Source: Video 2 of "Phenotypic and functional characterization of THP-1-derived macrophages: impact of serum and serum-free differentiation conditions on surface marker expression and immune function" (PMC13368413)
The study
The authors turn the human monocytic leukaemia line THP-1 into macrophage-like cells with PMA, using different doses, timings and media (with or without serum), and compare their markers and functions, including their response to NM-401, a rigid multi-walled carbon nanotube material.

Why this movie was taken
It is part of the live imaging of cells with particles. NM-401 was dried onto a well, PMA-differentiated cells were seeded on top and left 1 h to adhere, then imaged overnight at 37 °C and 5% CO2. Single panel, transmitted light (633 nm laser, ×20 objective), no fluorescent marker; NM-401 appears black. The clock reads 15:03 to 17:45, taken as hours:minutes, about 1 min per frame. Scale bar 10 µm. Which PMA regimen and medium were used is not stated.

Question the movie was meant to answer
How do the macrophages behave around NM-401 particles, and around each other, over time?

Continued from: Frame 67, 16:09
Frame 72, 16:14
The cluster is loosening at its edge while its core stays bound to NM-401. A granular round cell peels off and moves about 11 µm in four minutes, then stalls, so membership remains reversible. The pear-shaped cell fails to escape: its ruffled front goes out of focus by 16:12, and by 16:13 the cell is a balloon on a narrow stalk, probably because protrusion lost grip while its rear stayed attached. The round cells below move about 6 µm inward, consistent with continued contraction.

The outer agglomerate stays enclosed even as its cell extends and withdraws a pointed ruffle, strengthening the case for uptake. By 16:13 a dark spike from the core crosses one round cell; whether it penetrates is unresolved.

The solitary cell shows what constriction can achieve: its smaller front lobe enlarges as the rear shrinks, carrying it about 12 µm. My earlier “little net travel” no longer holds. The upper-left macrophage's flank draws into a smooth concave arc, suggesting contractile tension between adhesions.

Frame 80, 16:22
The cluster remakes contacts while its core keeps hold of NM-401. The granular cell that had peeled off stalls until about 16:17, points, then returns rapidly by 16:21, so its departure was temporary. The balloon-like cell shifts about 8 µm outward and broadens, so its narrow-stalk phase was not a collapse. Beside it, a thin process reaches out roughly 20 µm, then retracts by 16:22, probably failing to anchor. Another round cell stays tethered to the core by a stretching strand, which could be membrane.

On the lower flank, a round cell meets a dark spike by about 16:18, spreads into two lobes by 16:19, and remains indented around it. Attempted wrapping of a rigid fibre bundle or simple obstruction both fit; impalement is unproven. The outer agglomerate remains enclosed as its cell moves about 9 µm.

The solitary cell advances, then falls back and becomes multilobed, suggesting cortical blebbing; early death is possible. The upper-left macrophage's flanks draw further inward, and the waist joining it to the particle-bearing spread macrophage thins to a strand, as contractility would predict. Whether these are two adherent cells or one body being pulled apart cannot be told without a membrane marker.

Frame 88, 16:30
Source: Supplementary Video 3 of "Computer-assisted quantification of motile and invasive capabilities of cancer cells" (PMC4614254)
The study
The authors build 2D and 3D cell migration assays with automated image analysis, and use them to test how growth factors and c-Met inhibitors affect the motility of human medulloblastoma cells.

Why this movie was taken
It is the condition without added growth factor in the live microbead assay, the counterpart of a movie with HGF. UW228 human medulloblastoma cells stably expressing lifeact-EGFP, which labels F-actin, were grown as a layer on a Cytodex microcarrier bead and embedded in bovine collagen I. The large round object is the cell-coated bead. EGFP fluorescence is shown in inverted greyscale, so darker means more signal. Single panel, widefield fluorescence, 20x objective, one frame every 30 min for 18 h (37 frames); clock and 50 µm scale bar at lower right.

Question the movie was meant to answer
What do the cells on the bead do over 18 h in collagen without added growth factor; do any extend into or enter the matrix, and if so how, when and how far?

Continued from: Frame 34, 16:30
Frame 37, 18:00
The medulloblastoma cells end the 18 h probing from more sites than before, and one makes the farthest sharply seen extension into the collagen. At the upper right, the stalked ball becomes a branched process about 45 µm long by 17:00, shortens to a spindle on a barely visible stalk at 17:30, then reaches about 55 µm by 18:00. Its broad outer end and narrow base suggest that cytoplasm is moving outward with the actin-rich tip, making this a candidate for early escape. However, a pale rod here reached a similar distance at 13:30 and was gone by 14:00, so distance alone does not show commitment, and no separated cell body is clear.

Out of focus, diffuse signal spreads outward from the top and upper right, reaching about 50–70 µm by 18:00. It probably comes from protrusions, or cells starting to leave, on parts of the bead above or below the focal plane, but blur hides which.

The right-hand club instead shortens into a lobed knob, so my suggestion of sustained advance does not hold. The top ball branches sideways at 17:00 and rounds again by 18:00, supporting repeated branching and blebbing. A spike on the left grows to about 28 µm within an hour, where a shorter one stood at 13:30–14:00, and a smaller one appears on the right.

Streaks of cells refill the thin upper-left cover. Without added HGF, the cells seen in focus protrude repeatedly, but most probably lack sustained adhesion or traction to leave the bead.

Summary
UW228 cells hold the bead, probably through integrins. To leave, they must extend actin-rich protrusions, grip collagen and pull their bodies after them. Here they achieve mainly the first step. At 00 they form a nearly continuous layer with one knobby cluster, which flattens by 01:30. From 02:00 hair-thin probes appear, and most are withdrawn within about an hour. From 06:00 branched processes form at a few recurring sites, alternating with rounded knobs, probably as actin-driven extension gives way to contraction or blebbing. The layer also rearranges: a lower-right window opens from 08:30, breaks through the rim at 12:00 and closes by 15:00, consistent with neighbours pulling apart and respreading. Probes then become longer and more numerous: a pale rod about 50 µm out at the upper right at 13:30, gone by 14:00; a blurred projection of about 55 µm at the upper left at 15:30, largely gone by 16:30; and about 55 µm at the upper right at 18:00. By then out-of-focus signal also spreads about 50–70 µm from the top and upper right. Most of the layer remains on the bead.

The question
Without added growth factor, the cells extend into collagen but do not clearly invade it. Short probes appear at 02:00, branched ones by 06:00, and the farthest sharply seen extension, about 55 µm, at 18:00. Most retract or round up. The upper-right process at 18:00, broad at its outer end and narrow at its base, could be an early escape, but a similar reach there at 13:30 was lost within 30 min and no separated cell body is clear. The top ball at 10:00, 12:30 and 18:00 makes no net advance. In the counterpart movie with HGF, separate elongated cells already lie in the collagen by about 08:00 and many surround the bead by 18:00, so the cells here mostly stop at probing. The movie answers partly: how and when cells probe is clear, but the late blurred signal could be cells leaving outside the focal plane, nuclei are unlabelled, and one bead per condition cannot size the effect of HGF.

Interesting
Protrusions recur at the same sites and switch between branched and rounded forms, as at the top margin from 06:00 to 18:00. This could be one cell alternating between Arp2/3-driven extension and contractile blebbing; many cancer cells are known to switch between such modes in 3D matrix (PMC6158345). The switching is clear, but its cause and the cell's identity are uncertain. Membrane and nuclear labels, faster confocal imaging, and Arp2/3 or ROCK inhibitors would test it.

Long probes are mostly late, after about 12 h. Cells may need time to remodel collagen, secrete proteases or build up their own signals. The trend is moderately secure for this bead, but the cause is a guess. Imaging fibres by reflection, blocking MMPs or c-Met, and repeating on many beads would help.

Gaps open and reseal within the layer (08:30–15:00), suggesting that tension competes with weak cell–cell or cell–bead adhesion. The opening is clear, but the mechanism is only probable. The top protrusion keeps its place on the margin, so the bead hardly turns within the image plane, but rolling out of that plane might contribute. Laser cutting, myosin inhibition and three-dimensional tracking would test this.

_WHAT NEEDS TO BE DONE_. Everything above from the line containing "The authors turn" down to the line containing "Continued from: Frame 67, 16:09" is to be transcribed exactly, with both of those lines included and nothing else added.

_REPLY_.
The authors turn the human monocytic leukaemia line THP-1 into macrophage-like cells with PMA, using different doses, timings and media (with or without serum), and compare their markers and functions, including their response to NM-401, a rigid multi-walled carbon nanotube material.

Why this movie was taken
It is part of the live imaging of cells with particles. NM-401 was dried onto a well, PMA-differentiated cells were seeded on top and left 1 h to adhere, then imaged overnight at 37 °C and 5% CO2. Single panel, transmitted light (633 nm laser, ×20 objective), no fluorescent marker; NM-401 appears black. The clock reads 15:03 to 17:45, taken as hours:minutes, about 1 min per frame. Scale bar 10 µm. Which PMA regimen and medium were used is not stated.

Question the movie was meant to answer
How do the macrophages behave around NM-401 particles, and around each other, over time?

Continued from: Frame 67, 16:09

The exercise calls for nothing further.